[[ Extracted data, beginning ]]

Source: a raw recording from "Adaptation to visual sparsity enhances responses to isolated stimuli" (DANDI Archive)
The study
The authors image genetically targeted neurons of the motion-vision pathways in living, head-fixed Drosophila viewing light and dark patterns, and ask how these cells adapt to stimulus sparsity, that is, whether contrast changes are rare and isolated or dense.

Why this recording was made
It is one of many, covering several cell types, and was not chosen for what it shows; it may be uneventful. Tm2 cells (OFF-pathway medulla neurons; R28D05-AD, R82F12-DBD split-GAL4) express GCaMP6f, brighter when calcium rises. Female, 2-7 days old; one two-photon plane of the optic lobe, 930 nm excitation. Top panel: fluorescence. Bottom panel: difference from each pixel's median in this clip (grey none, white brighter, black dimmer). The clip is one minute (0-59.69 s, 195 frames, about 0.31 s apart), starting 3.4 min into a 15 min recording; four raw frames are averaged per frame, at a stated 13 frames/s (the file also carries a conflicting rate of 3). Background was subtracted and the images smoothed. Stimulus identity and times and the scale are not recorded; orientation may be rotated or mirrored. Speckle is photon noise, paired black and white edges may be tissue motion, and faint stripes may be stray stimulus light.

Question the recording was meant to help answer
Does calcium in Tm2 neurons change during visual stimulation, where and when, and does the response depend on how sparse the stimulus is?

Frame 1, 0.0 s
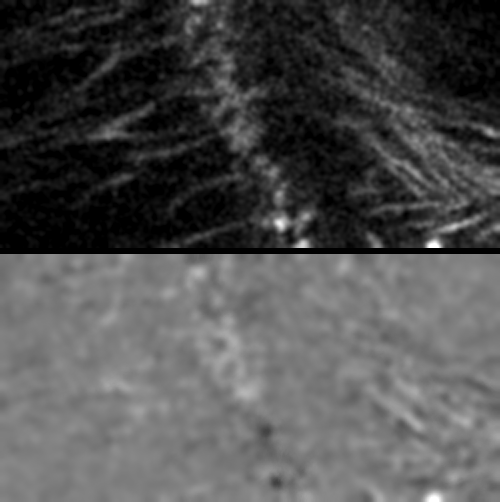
Tm2 neurons carry OFF signals through the fly's motion pathway, one per medulla column, each sending an axon through the inner chiasm to the lobula. From other work, L2 releases acetylcholine when its column darkens. Tm2 then depolarises briefly, voltage-gated calcium channels open, and its terminals excite T5 dendrites, where direction selectivity arises. GCaMP6f reports that calcium with a lag, and averaging to about 0.31 s per frame blurs fast transients. The experiment asks whether isolated and densely packed contrast changes drive these cells differently, as gain adaptation would predict.

In this plane, slender neurites run roughly in parallel toward a band of beaded varicosities, probably one Tm2 arbor layer of the medulla. Beyond a sparsely labelled gap, fibres converge into a bundle, probably axons entering the chiasm. These identities are guesses from shape.

The population sits near its typical calcium level for this minute, since most of the difference panel is grey. Part of the varicose band is modestly above its median while spots farther along are below it, so there is no uniform activation. The paired light and dark edges in the axon bundle suggest slight tissue displacement, which could also explain the bright spot at the margin. One frame cannot link any of this to a stimulus.

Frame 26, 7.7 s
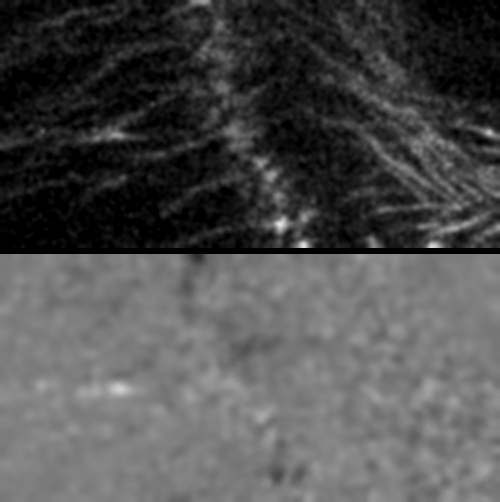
Individual Tm2 cells changed calcium one at a time, as expected from a cell type in which each neuron is centred on one column. From 3.4 s a single neurite brightened; by 3.7 s it had about doubled while the near-end varicosities it reaches rose by about a third, and middle and far arbors stayed near baseline or below. The pair had returned to baseline or below by 4.9 s. Joint brightening along a neurite and its arbor, with no axon change in step, is hard to get from displacement, so this is probably a real calcium transient, perhaps a local darkening relayed by L2. At 2.5 s the forked neurite and the middle arbor that one of its branches reaches had dimmed together, possibly because light reduced tonic calcium entry (in other work, bright bars lower Tm2 calcium [PMC8371135]).

Between 4.9 and 5.8 s nearly the whole band, most neurites and the axons fell below median together, before recovering by about 7.1 s. A change of focus or a shared signal explains that better than separate columns. Now the fork's other branch is about half above its median, with only a weak rise near its arbor; its outline has changed since the start, so a focal shift could contribute. This patchwork would suit spatially varied contrast, but without stimulus times spontaneous activity remains possible.

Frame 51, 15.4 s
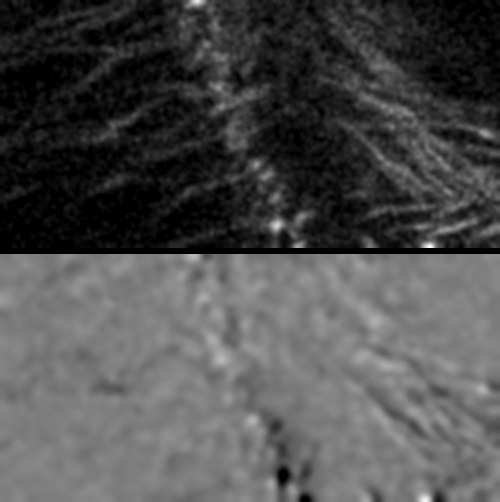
The largest calcium signal so far in Tm2 arbors came from the far end of the varicose band. At 11.7 s one varicosity and its neighbours flared to about half above their median with a surrounding haze; most of the excess was gone by 12.3 s, leaving 10-20% until 12.9 s. That brevity fits a burst of calcium entry, probably through voltage-gated channels after brief depolarisation, followed by extrusion. Earlier, at 8.6 s, the neurite that was active at 3.7 s and the near arbor it reaches rose together again, by about 90% and 50%, and were back near baseline by 9.2 s. The same pair rising twice, while the middle of the band did not follow, suggests that one cell was driven repeatedly.

Another neurite about doubled in a single frame at 10.8 s and flared again at 11.7 s without a matching rise in a middle arbor, so a focal shift may contribute there. The fork branch seen at 7.7 s had faded by 8.0 s.

By 15.4 s, paired edges along varicosities and axons show the tissue displaced toward the neurite side by about a third of a varicosity's width. The far end remains dim when that shift is allowed for, but focus could have changed with it, so lowered calcium is not established. Neither sparsity dependence nor visual origin can be judged.

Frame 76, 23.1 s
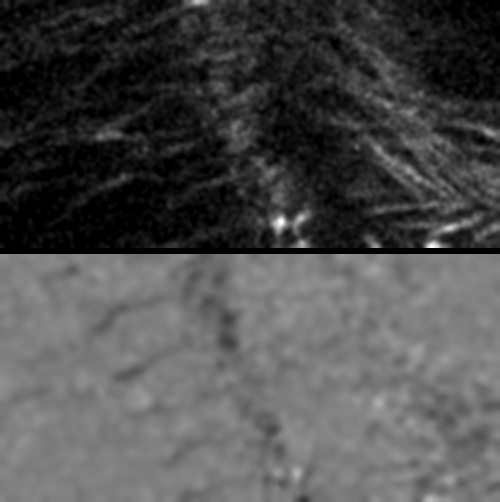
Tm2 calcium varied over larger groups of columns than before, yet one cell again stood out. From 15.1 to 19.4 s the middle and far arbors and the fork sat mostly a tenth to a third below median, with brief recoveries at 16.0 and 17.5 s. At 20.6 s several neurites and the far half of the band rose together, by up to a third. At 20.9 s, as the far arbors settled, near arbors rose by about half with the neurite that was active at 3.7 and 8.6 s; the same pair had flared at 19.4 s. This repeated pairing, out of step with the far arbors, suits local darkening relayed more than once by L2 to one or a few columns.

All of this had ended by 21.5 s. Near arbors and that neurite then fell, and at 23.1 s they are about a quarter and a half below median, while the far tip is close to its median. Brightening there could have withdrawn tonic calcium entry, though several neurite outlines changed too.

The long dim spell is weak evidence for lowered calcium. The tissue stayed displaced toward the neurite side for much of it, strongly again at 17.2 s, and the axons were slightly dim as well, so focus is a serious alternative. Any link to sparsity remains untestable.

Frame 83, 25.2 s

[[ Extracted data, end ]]

Set the entries down again exactly, beginning with their first line and ending with the line that contains "Frame 1, 0.0 s"; omit all other lines.

Source: a raw recording from "Adaptation to visual sparsity enhances responses to isolated stimuli" (DANDI Archive)
The study
The authors image genetically targeted neurons of the motion-vision pathways in living, head-fixed Drosophila viewing light and dark patterns, and ask how these cells adapt to stimulus sparsity, that is, whether contrast changes are rare and isolated or dense.

Why this recording was made
It is one of many, covering several cell types, and was not chosen for what it shows; it may be uneventful. Tm2 cells (OFF-pathway medulla neurons; R28D05-AD, R82F12-DBD split-GAL4) express GCaMP6f, brighter when calcium rises. Female, 2-7 days old; one two-photon plane of the optic lobe, 930 nm excitation. Top panel: fluorescence. Bottom panel: difference from each pixel's median in this clip (grey none, white brighter, black dimmer). The clip is one minute (0-59.69 s, 195 frames, about 0.31 s apart), starting 3.4 min into a 15 min recording; four raw frames are averaged per frame, at a stated 13 frames/s (the file also carries a conflicting rate of 3). Background was subtracted and the images smoothed. Stimulus identity and times and the scale are not recorded; orientation may be rotated or mirrored. Speckle is photon noise, paired black and white edges may be tissue motion, and faint stripes may be stray stimulus light.

Question the recording was meant to help answer
Does calcium in Tm2 neurons change during visual stimulation, where and when, and does the response depend on how sparse the stimulus is?

Frame 1, 0.0 s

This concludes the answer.